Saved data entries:
--------------------------------------------------

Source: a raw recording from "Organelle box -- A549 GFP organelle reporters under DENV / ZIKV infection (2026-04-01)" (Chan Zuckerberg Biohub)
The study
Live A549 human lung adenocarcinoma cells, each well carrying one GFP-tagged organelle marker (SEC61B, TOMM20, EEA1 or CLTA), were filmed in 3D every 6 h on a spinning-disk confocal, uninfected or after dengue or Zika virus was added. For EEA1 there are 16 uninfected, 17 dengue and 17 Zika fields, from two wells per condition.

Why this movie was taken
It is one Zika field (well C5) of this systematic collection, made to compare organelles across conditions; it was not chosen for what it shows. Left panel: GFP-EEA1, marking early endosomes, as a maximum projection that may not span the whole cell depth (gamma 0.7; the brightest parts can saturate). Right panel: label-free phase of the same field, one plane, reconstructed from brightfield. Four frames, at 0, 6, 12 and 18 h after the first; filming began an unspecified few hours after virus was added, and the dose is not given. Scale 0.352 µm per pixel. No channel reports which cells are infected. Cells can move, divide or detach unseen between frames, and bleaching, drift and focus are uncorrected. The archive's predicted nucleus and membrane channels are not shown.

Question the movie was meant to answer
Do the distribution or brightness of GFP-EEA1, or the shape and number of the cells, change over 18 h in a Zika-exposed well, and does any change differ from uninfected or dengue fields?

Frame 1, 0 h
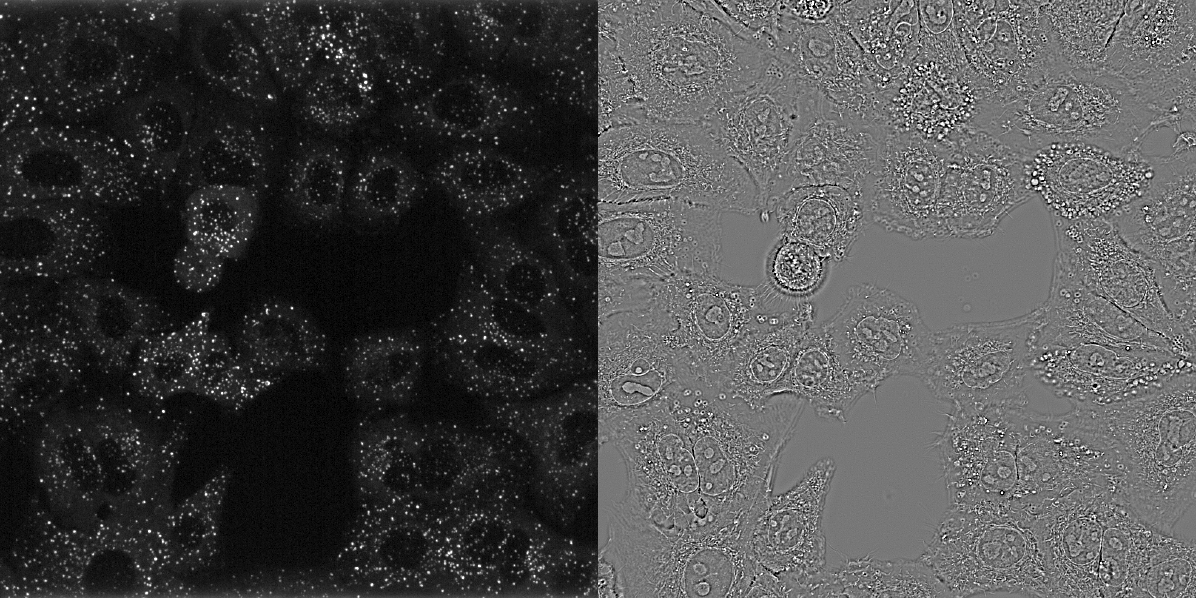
The living system is a sheet of A549 lung epithelial cells, which constantly internalise membrane and cargo. EEA1 cycles between the cytosol and early endosomes, where it binds Rab5 and the lipid PI3P and tethers vesicles for fusion. In other cells, Zika virus enters largely by clathrin-mediated endocytosis and passes through Rab5-positive endosomes [PMC7069030], then replicates on reorganised ER membranes [PMC7708840]. Because filming began hours after virus was added, much of the first wave of entry has probably passed, so the series mainly tests whether later infection alters the endosomes or the cells.

At this point the endosomal system looks intact: most cells hold many small, separate GFP-EEA1 puncta through the cytoplasm, over a faint cytosolic pool that leaves the nuclei dark. A few cells already differ. Two at the gap edge and a pair above them carry more marker, and the nucleated member of that pair crowds its brighter puncta to one side of its nucleus; another tight clump lies near the top edge. Expression, cell thickness or projection overlap could explain these as readily as infection. The other member of the pair is a compact sphere on retraction fibres with no nuclear hole in its cytosolic signal, so it is probably mitotic, though detachment is possible. Most other cells are spread, with clear nuclei and nucleoli, and border cell-free gaps. A few are packed with refractile granules, perhaps lipid droplets or vacuoles. None of this identifies infected cells.

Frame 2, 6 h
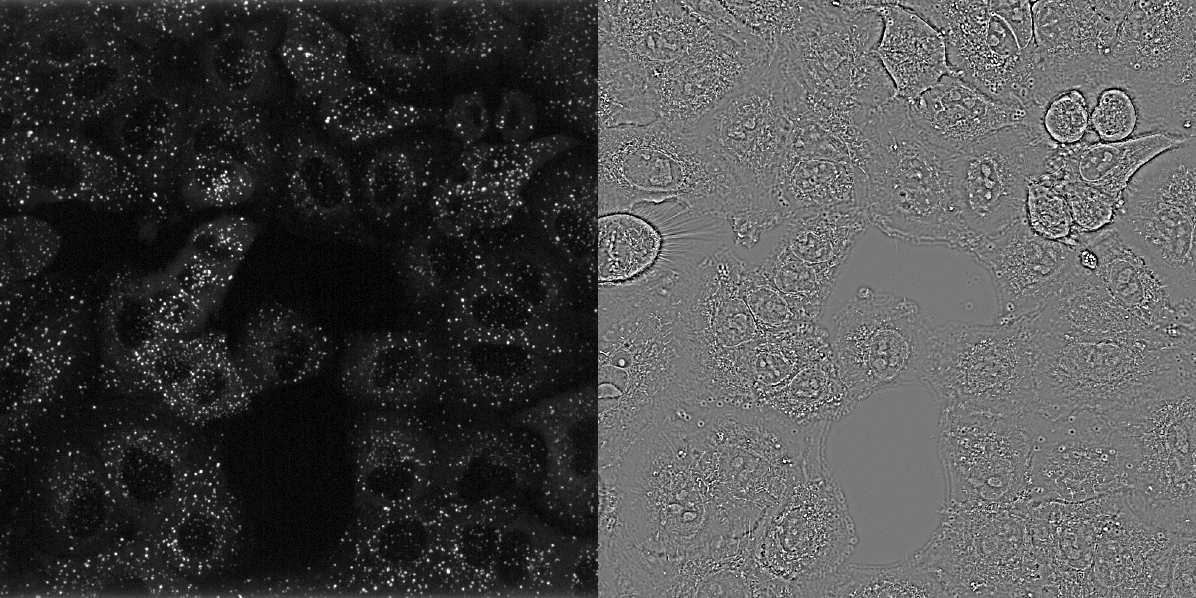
The sheet is still migrating and apparently proliferating, with no field-wide disturbance of its early endosomes. Cells have roughly halved the upper gap and narrowed the lower by about a fifth. Near the right edge, two matching round cells sit side by side, each with a dark, marker-excluding nucleus and only a few puncta, as expected of daughters that have just divided and rebuilt their nuclear envelopes. At the left edge, a large rounded cell anchored by retraction fibres is probably in mitosis, since its cytosolic GFP-EEA1 fills most of the cell without a clear nuclear hole.

Most cells keep separate, scattered puncta. In several brighter cells around the upper gap, puncta crowd beside the nucleus, as in one bright cell before. A second such group has appeared just below the round daughters, where two thick, rounded-up cells and an angular neighbour hold dense, bright puncta. Early endosomes travel on microtubules, so compact shape or recent division could gather them as readily as infection. The earlier sphere is no longer present. A chain of three bright nucleated cells, with another compact bright cell above it, now occupies the region of the former pair, which fits division of the sphere, but a 6 h gap prevents certain tracing. The heavily granular cells are no longer evident, so that state may be reversible, or those cells moved or detached. Nothing here is specific to Zika.

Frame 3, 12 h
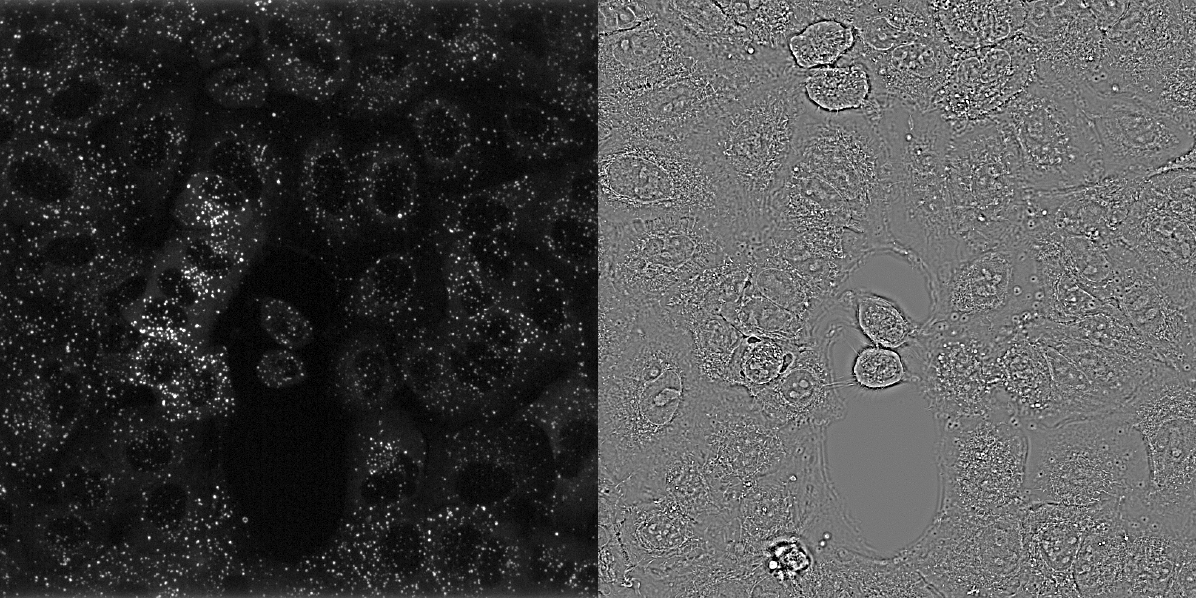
The sheet keeps dividing and spreading. One of the cells in the bridge between the gaps has been replaced by two small, matching round cells with scattered puncta, most simply its daughters. A second rounded pair at the top edge is probably also post-mitotic. The earlier pair near the right edge and the large sphere at the left are gone, with flat cells in their places, as expected if they respread after division. Neighbouring cells have narrowed the upper gap further.

Beside that gap, EEA1 puncta in the brighter cells are packed more tightly: the densest clump holds about a third more punctate signal than at 6 h, while single puncta in most of these cells are only slightly brighter and the cytosolic haze has not risen. This points to gathering of endosomes beside nuclei, or overlap in thicker cells, more than to a surge in marker. One of the bright cells is itself rounded, with clefts around it, which supports thickness as a contributor. A cell beside the lower gap also gathers puncta on one side of its nucleus, but most cells keep small, scattered ones. Infection is possible but untested. Some cells beside the bridge are again moderately granular.

One shrunken, highly refractile body at the lower edge, without matching bright GFP-EEA1, is probably a dying cell or its remains. A single one does not indicate widespread virus-induced killing.

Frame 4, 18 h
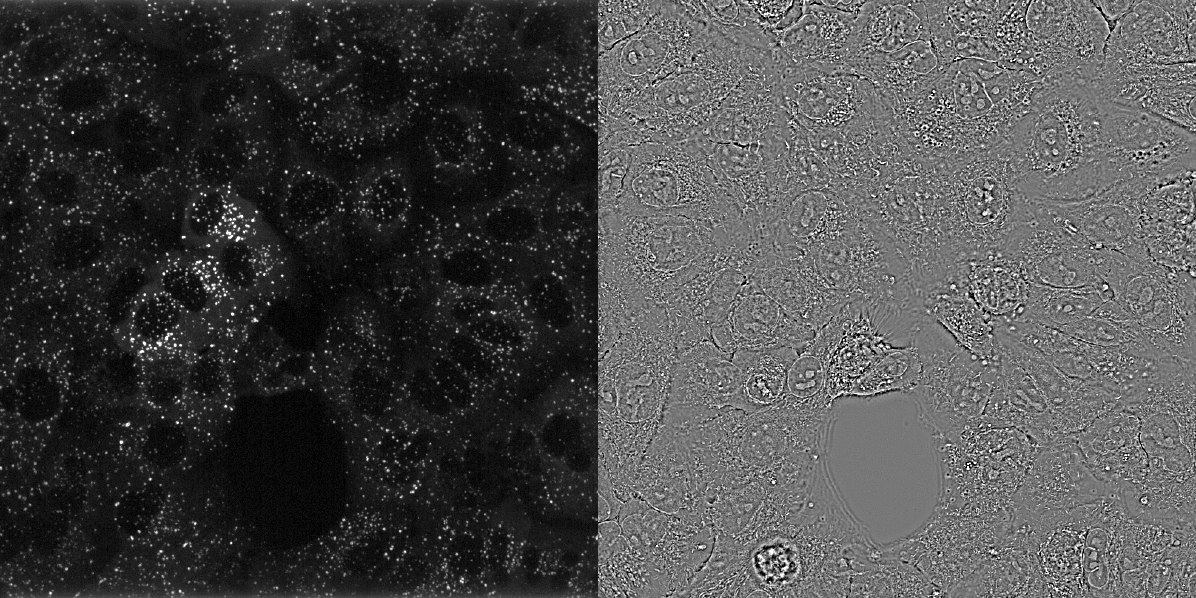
The sheet has essentially closed the upper gap, while the lower one has shrunk by about a seventh since 12 h to an opening roughly 40 by 50 µm. Where the round pair sat, a compact granular mass with a clear nucleus beside it has spread ribbed, ruffled protrusions and now forms the lower gap's upper border. It may contain one or both daughters, while another angular, granular cell lies farther along the former bridge; their ancestry cannot be traced. A marker-poor patch remains beside the ruffled mass and is probably thin lamella, since the phase image shows fine ribs there. The rounded pair at the top edge has also given way to flat cells, supporting the post-mitotic reading.

Early endosomes remain small and scattered in most cells. Four bright neighbours keep puncta crowded to one side of their nuclei, over a high cytosolic GFP-EEA1 haze, so strong expression probably contributes. Where the two lowest members of the bright cluster lay at 12 h, two nuclei are now surrounded by ordinary, sparser puncta. If these are the same cells, the bright, dense state is reversible, which fits flattening better than a fixed expression level. The refractile body persists as a compact granular sphere, without evident spread of death.

Over 18 h, migration and apparent division dominate. This field shows no sheet-wide endosomal collapse or killing, but that does not exclude infection: in another study, wild-type A549 cells kept their confluency for six days after low-dose Zika [PMC7349056].

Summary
A549 cells internalise cargo into early endosomes, where EEA1 binds Rab5 and PI3P and tethers vesicles for fusion. In other work, Zika enters through this compartment [PMC7069030] and then replicates on ER membranes [PMC7708840]. Here the sheet kept its endosomes while it moved and apparently divided, raising its cover of the field from about 88 to 97%. At 0 h most cells held small, scattered GFP-EEA1 puncta and bordered two large gaps. By 6 h they had advanced into both. Matched round pairs at 6 and 12 h, with flat or respreading cells in their places one frame later, suggest divisions completed between frames; the round cells still carried puncta. By 18 h the upper gap was closed or nearly so, while the lower one remained open. A few brighter neighbours crowded puncta beside their nuclei, one of them already at 0 h and most densely at 12 and 18 h, but two cells at the cluster's lower end looked ordinary by 18 h. One shrunken, refractile body, probably a dying cell, lay at the lower edge at 12 h, and a similar one at 18 h.

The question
Within this field, most cells keep small, scattered EEA1 puncta, with no sheet-wide clustering, loss or brightening: detected puncta stay at 41 to 44 per 1000 µm² of cell area, and typical signal over cells is steady. Bleaching, focus and saturation limit finer brightness claims. The exception is the bright cluster, where expression, thickness or infection could each contribute. Cells change shape mainly by spreading, rounding and respreading. Numbers probably rise, but cells were not counted and some may have crossed the field edges.

Five other fields from the collection show no obvious condition difference. Puncta density is 43 to 50 in two uninfected fields, 34 to 44 in two dengue fields and 38 to 43 in another Zika field, so this field lies inside the spread. Cells also cover more substrate over time in all of them, and round cells and refractile bodies occur without virus. Only the bright cluster stands out: its densest clump exceeds any in those five fields at 12 and 18 h. One field against so few cannot establish or exclude a Zika effect, and infected cells are unmarked.

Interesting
1. The bright cells stay together and carry dense, perinuclear endosomes, yet two positions in the cluster return to ordinary puncta by 18 h. They could be related cells with high GFP-EEA1 expression, thick cells that later flatten, or a local infection focus. The pattern is clear; its cause is uncertain. Staining for viral envelope or double-stranded RNA, with Rab5, total EEA1 and a cell-thickness measure, would separate these.

2. The two gaps begin nearly equal in area, about 2500 µm² each, but the upper closes or nearly closes, whereas the lower loses only about 40% and becomes smooth and rounded, with parallel ridges at 12 and 18 h. In other epithelia, concave edges favour purse-string movement and convex edges favour crawling [PMC12527913], so the lower edge may be held by actin cables with few protrusions. I am confident of the difference, not the mechanism. Faster imaging with an actin marker and myosin inhibition would test it.

3. Several cells are packed with refractile granules at 0 h; that state is much less evident at 6 h, and some cells are moderately granular again at 12 h. Uninfected fields also contain granular cells, so it need not reflect virus. Lipid droplets, transient vacuoles or departing cells are possible; a focus change could contribute. Confidence is low. Neutral-lipid and lysosome dyes, with frequent tracking in infected and uninfected wells, would distinguish these.

--------------------------------------------------

Copy out, exactly and alone, the lines of the entries above between the ones holding "It is one Zika" and "Question the movie was meant to answer", inclusive.

> _Answer below_:
It is one Zika field (well C5) of this systematic collection, made to compare organelles across conditions; it was not chosen for what it shows. Left panel: GFP-EEA1, marking early endosomes, as a maximum projection that may not span the whole cell depth (gamma 0.7; the brightest parts can saturate). Right panel: label-free phase of the same field, one plane, reconstructed from brightfield. Four frames, at 0, 6, 12 and 18 h after the first; filming began an unspecified few hours after virus was added, and the dose is not given. Scale 0.352 µm per pixel. No channel reports which cells are infected. Cells can move, divide or detach unseen between frames, and bleaching, drift and focus are uncorrected. The archive's predicted nucleus and membrane channels are not shown.

Question the movie was meant to answer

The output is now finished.